Problem statement: Repeat word for word the opening stretch of the entries, from the first line through the line containing "This B16-F1 melanoma".

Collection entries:
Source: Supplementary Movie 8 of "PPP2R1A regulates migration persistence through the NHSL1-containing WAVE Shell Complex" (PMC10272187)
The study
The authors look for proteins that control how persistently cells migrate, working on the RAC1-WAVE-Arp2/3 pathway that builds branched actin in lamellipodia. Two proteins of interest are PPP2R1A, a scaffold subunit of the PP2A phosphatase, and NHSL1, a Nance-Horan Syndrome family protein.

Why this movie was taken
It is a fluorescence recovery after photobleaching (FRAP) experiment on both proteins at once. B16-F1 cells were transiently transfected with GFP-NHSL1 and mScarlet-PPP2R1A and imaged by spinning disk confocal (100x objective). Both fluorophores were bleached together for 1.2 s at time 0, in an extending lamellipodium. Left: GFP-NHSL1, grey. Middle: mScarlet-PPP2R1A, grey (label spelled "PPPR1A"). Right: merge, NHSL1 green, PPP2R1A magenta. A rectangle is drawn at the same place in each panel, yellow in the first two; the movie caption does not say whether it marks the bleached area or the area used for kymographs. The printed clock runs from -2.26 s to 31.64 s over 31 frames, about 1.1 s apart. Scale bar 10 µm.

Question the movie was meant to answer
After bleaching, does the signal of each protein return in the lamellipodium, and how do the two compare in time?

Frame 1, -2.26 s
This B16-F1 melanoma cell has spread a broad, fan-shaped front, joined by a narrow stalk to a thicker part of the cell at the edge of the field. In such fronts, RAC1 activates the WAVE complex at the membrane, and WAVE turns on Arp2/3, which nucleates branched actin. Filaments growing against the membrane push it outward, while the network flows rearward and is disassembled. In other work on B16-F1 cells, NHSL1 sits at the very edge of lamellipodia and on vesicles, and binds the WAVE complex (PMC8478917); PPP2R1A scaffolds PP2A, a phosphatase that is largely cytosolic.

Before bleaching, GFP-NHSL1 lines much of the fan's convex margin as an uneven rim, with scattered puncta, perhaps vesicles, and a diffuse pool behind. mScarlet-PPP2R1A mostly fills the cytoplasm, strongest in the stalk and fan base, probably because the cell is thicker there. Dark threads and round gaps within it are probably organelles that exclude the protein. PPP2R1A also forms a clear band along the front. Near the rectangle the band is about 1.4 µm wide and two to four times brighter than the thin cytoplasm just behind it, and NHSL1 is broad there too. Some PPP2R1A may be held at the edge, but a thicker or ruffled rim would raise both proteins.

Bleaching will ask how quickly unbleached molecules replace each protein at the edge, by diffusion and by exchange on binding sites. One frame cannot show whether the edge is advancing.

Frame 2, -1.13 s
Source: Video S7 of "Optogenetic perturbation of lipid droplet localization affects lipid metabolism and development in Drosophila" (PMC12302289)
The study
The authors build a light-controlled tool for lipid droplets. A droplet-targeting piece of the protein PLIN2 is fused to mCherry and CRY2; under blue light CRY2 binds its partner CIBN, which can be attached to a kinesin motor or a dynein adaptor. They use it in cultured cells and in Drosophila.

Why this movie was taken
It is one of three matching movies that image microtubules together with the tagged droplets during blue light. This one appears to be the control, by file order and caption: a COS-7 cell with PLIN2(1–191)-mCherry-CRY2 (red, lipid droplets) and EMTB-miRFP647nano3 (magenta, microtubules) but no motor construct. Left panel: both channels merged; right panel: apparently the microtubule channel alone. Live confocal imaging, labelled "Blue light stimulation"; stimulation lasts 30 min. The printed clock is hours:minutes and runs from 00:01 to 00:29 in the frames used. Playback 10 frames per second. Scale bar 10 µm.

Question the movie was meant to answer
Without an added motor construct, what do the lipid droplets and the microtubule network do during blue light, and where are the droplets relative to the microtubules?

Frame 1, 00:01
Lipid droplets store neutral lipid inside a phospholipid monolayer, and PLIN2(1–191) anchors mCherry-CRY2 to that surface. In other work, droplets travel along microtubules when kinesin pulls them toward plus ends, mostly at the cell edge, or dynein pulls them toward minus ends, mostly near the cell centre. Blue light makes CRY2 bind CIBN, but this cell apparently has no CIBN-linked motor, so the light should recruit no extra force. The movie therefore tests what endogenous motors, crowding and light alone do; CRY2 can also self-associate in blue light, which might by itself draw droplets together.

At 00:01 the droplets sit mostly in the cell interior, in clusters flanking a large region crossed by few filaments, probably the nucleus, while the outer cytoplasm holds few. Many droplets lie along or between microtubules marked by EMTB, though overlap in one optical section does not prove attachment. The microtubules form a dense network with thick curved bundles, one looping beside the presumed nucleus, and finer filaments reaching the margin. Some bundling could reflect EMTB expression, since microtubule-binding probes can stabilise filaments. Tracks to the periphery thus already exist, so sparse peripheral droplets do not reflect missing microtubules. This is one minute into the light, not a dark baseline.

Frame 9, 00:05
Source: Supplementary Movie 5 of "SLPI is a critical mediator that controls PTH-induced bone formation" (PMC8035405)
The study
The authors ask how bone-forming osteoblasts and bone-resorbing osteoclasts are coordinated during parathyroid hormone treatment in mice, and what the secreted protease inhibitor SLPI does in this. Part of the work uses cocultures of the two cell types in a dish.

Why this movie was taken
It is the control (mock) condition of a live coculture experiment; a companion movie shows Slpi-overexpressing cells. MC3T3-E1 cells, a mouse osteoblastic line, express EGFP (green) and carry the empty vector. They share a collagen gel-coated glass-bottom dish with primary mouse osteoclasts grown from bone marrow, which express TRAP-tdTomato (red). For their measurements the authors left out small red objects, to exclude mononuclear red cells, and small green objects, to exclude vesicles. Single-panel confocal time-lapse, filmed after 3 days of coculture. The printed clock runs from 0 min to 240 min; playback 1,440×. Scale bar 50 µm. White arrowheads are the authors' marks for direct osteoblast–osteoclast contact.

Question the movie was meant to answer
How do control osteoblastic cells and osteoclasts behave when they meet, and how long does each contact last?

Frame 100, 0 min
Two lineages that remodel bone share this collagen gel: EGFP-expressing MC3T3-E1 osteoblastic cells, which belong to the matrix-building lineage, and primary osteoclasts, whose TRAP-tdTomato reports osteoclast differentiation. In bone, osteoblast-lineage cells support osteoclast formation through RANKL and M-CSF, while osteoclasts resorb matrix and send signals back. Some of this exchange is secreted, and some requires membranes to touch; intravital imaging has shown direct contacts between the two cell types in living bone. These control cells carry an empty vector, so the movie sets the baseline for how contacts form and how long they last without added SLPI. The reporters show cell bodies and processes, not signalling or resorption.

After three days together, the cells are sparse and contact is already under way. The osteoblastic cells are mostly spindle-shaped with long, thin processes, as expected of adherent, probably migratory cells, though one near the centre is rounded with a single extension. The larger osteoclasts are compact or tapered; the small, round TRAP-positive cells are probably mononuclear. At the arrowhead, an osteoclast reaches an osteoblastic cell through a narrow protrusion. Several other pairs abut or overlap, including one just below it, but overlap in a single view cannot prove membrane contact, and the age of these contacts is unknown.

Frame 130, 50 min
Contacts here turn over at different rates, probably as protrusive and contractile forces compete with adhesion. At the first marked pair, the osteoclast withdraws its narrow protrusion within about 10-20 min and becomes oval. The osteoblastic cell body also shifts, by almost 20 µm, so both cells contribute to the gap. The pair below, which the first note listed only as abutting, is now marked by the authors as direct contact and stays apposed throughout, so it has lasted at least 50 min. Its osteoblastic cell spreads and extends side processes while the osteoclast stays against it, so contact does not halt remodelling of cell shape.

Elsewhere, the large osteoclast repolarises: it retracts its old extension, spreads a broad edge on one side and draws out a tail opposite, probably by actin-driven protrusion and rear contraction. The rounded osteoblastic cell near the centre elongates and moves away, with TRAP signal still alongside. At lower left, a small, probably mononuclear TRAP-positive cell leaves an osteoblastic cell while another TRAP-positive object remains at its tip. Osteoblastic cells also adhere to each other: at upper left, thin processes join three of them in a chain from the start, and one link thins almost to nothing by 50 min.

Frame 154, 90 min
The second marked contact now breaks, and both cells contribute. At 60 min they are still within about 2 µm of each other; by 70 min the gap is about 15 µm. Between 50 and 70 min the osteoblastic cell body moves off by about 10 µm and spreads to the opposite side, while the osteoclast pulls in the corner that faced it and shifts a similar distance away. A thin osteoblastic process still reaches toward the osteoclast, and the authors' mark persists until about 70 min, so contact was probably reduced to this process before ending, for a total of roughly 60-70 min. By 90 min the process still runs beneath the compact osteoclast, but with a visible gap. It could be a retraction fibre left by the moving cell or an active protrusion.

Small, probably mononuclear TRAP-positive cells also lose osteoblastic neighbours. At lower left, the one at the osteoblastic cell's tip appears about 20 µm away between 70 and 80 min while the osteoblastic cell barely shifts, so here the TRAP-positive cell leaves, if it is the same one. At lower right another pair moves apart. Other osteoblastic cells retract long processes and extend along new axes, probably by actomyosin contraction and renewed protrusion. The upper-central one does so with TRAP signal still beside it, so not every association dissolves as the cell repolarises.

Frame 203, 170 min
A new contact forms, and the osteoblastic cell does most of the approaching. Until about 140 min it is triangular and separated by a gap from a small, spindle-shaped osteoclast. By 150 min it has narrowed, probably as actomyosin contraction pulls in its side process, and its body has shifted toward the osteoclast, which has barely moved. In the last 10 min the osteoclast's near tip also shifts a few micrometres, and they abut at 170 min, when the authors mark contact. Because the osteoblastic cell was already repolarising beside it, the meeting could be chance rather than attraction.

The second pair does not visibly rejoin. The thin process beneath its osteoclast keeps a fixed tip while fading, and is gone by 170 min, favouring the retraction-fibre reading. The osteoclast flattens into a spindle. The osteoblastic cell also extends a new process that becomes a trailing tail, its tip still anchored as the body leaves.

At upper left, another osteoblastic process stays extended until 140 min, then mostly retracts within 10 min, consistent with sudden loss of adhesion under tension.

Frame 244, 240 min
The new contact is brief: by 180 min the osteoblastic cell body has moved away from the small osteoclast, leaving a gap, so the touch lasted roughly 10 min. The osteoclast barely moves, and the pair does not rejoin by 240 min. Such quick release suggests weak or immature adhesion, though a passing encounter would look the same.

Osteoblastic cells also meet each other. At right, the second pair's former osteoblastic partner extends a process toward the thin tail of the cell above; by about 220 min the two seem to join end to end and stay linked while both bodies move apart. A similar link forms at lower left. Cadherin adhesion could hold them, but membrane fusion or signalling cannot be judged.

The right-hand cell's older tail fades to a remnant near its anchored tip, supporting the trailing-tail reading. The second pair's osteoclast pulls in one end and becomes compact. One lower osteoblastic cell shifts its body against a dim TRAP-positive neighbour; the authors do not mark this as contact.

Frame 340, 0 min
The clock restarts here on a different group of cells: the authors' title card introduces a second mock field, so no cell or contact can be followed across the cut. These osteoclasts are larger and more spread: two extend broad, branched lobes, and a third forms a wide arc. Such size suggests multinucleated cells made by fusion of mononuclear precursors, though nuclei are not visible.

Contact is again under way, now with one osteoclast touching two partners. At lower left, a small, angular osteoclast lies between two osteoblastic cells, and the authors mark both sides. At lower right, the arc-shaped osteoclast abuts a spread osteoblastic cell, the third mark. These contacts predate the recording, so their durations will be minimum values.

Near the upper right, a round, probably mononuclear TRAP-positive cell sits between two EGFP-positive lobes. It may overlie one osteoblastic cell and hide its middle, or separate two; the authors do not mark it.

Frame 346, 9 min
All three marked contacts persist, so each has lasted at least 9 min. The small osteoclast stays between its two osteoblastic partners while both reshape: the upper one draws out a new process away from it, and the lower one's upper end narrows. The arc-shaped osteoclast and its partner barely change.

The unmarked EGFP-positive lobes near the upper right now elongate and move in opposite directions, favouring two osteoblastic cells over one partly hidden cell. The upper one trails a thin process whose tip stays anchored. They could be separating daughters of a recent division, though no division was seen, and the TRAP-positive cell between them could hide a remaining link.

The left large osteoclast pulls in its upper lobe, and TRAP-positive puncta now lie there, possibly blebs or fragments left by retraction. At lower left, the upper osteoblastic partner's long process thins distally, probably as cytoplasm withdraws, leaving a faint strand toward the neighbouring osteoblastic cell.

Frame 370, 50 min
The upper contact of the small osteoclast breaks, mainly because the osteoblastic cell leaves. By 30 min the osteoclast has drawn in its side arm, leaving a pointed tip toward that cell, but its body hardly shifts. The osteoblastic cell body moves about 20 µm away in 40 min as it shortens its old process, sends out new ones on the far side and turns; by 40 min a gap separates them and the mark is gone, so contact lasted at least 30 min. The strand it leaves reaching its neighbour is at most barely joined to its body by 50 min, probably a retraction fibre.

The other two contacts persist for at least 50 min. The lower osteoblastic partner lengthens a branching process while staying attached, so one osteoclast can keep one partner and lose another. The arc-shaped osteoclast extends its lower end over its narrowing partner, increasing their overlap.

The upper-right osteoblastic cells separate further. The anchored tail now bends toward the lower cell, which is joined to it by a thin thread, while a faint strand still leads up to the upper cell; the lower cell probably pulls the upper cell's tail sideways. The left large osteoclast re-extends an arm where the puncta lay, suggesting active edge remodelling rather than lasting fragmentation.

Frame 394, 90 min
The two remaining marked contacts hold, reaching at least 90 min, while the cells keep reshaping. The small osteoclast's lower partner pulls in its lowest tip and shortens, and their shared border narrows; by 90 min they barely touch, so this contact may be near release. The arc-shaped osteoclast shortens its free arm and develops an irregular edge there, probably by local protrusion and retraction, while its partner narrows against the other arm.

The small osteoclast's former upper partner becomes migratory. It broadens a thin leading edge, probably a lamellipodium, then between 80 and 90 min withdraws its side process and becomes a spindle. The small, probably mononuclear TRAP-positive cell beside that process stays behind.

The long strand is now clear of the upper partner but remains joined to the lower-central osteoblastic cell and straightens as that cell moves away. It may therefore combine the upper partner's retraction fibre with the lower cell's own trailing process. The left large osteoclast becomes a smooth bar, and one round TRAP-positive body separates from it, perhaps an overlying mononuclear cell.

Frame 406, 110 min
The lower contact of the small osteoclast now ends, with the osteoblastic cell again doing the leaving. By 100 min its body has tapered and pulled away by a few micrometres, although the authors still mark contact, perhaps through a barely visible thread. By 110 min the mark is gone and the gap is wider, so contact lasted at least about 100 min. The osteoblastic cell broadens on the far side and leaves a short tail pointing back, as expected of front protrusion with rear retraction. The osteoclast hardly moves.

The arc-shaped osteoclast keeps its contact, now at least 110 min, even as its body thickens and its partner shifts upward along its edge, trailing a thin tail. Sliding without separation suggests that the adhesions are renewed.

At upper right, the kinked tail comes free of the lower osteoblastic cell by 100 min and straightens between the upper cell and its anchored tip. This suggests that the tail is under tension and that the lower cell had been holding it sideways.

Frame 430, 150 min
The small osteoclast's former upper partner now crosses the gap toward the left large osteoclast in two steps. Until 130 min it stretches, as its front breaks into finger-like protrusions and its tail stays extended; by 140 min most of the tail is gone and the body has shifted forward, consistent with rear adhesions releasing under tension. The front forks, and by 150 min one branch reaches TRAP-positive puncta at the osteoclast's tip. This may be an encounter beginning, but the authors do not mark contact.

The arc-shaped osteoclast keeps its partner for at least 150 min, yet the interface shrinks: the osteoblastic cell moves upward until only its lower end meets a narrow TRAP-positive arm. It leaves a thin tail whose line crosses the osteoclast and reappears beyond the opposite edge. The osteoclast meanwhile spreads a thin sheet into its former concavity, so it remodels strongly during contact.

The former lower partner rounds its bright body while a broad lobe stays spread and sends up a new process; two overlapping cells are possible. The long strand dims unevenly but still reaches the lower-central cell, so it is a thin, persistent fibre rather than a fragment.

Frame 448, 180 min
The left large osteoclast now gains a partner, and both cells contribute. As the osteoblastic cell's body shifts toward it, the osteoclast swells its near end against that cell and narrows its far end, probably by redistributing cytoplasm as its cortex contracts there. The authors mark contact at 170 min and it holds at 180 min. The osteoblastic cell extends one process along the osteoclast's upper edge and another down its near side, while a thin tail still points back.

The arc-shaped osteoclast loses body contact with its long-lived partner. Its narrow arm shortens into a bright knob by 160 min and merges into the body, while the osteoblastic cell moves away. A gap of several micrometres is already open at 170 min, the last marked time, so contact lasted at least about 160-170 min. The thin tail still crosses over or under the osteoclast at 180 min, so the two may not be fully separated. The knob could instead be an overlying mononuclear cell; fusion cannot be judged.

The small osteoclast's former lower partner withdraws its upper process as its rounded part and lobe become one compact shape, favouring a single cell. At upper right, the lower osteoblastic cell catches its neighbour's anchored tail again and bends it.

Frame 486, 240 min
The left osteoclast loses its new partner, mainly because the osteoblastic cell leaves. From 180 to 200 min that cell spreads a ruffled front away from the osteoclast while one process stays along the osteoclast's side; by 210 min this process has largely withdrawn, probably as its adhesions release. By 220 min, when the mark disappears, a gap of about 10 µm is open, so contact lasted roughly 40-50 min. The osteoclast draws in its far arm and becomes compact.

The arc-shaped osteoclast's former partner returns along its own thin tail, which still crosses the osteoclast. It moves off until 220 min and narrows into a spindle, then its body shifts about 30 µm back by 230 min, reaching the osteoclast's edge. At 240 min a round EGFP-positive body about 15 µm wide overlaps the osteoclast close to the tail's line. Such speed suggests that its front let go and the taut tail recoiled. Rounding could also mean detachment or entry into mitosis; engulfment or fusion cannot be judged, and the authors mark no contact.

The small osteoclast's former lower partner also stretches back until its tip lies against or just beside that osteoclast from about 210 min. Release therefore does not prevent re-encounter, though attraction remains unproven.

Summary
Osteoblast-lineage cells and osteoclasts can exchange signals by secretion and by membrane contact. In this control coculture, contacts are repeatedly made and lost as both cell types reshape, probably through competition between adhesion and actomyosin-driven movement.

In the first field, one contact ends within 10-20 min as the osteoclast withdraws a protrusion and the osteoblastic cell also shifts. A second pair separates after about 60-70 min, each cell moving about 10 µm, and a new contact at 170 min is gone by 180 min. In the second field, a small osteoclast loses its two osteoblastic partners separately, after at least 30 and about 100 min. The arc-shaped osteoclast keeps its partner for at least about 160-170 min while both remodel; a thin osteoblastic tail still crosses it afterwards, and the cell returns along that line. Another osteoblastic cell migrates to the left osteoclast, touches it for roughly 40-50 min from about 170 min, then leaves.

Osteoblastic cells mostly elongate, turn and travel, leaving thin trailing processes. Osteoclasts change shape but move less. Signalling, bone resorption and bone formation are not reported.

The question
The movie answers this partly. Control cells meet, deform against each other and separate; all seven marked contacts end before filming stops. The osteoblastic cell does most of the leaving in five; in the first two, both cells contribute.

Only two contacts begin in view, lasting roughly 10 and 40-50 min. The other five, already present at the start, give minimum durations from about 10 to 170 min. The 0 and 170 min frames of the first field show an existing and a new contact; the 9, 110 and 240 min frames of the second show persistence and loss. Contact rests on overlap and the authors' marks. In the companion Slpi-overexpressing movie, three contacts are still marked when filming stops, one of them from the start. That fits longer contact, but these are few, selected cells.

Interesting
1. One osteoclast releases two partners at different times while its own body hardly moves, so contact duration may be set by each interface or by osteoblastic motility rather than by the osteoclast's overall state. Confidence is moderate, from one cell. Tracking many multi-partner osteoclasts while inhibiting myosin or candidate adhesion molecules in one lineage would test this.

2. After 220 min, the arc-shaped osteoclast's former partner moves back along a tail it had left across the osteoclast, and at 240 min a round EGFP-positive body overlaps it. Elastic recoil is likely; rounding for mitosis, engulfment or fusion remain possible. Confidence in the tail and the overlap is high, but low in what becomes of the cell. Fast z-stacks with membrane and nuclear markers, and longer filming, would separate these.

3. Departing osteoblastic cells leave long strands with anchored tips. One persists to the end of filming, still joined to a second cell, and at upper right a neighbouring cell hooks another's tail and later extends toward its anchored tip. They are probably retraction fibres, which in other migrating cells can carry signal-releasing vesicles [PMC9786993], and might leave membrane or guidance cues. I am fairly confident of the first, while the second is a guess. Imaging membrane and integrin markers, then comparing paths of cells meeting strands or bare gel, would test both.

Result of this task:
Source: Supplementary Movie 8 of "PPP2R1A regulates migration persistence through the NHSL1-containing WAVE Shell Complex" (PMC10272187)
The study
The authors look for proteins that control how persistently cells migrate, working on the RAC1-WAVE-Arp2/3 pathway that builds branched actin in lamellipodia. Two proteins of interest are PPP2R1A, a scaffold subunit of the PP2A phosphatase, and NHSL1, a Nance-Horan Syndrome family protein.

Why this movie was taken
It is a fluorescence recovery after photobleaching (FRAP) experiment on both proteins at once. B16-F1 cells were transiently transfected with GFP-NHSL1 and mScarlet-PPP2R1A and imaged by spinning disk confocal (100x objective). Both fluorophores were bleached together for 1.2 s at time 0, in an extending lamellipodium. Left: GFP-NHSL1, grey. Middle: mScarlet-PPP2R1A, grey (label spelled "PPPR1A"). Right: merge, NHSL1 green, PPP2R1A magenta. A rectangle is drawn at the same place in each panel, yellow in the first two; the movie caption does not say whether it marks the bleached area or the area used for kymographs. The printed clock runs from -2.26 s to 31.64 s over 31 frames, about 1.1 s apart. Scale bar 10 µm.

Question the movie was meant to answer
After bleaching, does the signal of each protein return in the lamellipodium, and how do the two compare in time?

Frame 1, -2.26 s
This B16-F1 melanoma cell has spread a broad, fan-shaped front, joined by a narrow stalk to a thicker part of the cell at the edge of the field. In such fronts, RAC1 activates the WAVE complex at the membrane, and WAVE turns on Arp2/3, which nucleates branched actin. Filaments growing against the membrane push it outward, while the network flows rearward and is disassembled. In other work on B16-F1 cells, NHSL1 sits at the very edge of lamellipodia and on vesicles, and binds the WAVE complex (PMC8478917); PPP2R1A scaffolds PP2A, a phosphatase that is largely cytosolic.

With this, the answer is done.